Each line that includes "synapse" must be copied from the records.
-------- TASK INPUT
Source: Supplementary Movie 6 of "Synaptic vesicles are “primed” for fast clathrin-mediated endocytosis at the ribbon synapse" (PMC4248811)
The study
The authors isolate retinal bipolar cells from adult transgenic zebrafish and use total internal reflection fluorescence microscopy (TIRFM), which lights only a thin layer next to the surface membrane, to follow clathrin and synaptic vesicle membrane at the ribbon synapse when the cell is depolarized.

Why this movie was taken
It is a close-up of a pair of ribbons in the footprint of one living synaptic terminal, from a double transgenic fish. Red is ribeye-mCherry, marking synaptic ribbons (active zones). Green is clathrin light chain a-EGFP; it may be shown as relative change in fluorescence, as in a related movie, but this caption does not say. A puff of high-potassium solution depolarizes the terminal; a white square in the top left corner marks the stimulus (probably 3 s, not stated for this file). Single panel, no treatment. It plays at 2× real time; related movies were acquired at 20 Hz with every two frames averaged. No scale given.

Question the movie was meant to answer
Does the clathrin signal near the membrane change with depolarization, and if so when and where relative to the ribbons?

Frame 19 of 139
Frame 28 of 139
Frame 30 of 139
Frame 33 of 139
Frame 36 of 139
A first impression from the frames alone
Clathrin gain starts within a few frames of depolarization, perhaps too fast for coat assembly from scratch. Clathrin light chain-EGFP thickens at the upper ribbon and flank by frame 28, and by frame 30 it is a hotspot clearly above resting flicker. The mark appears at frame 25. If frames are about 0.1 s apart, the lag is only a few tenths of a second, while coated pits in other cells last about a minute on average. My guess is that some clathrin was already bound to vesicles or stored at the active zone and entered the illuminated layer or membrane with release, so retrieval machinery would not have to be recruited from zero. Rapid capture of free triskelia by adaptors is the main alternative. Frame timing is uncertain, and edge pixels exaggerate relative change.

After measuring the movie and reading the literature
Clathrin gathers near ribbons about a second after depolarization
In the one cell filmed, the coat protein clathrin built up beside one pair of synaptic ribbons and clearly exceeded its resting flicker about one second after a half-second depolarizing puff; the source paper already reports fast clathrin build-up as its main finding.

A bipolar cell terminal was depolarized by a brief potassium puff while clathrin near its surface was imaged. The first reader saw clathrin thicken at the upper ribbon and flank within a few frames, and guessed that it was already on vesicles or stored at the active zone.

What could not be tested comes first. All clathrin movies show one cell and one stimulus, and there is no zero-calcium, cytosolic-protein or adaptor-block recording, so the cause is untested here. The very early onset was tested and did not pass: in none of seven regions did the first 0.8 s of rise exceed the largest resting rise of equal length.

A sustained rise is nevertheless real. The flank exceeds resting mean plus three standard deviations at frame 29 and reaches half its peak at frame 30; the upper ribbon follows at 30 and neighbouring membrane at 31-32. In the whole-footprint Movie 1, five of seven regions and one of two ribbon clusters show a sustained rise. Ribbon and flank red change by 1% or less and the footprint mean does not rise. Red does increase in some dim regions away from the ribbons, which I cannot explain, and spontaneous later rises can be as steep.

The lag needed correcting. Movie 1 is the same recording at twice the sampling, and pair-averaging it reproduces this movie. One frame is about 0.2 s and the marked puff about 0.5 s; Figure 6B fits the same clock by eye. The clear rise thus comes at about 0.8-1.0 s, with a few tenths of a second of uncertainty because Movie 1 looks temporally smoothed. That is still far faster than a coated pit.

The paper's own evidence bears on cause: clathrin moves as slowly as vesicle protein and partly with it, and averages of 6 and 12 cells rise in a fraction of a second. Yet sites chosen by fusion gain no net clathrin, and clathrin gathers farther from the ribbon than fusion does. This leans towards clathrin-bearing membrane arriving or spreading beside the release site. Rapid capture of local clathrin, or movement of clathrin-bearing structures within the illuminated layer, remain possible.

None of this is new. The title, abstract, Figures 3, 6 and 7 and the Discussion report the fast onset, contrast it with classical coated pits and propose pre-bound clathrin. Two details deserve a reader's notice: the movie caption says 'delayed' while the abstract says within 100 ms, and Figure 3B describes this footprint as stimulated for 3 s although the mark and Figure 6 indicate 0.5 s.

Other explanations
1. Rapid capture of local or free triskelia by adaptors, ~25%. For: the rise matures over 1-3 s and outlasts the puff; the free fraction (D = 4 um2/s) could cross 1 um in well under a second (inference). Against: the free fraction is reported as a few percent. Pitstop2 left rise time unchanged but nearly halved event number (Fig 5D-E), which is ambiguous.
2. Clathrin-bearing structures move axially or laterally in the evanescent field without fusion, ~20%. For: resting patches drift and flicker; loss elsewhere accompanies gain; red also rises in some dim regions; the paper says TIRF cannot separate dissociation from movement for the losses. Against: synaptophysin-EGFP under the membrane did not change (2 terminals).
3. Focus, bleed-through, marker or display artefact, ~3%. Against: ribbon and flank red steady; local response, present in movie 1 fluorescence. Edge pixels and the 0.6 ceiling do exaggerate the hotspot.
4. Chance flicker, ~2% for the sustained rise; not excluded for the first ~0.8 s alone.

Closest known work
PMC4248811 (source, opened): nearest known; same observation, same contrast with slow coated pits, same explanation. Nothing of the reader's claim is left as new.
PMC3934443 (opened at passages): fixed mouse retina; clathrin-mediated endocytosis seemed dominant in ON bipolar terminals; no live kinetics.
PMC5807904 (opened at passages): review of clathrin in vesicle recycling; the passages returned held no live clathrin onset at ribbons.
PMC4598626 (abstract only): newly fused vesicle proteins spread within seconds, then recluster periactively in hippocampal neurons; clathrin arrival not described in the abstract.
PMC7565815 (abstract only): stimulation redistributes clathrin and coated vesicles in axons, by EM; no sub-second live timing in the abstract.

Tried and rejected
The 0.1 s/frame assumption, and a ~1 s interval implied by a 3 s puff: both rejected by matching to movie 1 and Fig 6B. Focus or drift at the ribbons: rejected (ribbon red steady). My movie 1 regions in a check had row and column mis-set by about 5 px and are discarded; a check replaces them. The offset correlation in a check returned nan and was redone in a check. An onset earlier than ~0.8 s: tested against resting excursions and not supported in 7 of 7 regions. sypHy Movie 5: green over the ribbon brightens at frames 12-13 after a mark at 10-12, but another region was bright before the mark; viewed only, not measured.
----------------
▶ **EXERCISE OUTPUT**
Source: Supplementary Movie 6 of "Synaptic vesicles are “primed” for fast clathrin-mediated endocytosis at the ribbon synapse" (PMC4248811)
The authors isolate retinal bipolar cells from adult transgenic zebrafish and use total internal reflection fluorescence microscopy (TIRFM), which lights only a thin layer next to the surface membrane, to follow clathrin and synaptic vesicle membrane at the ribbon synapse when the cell is depolarized.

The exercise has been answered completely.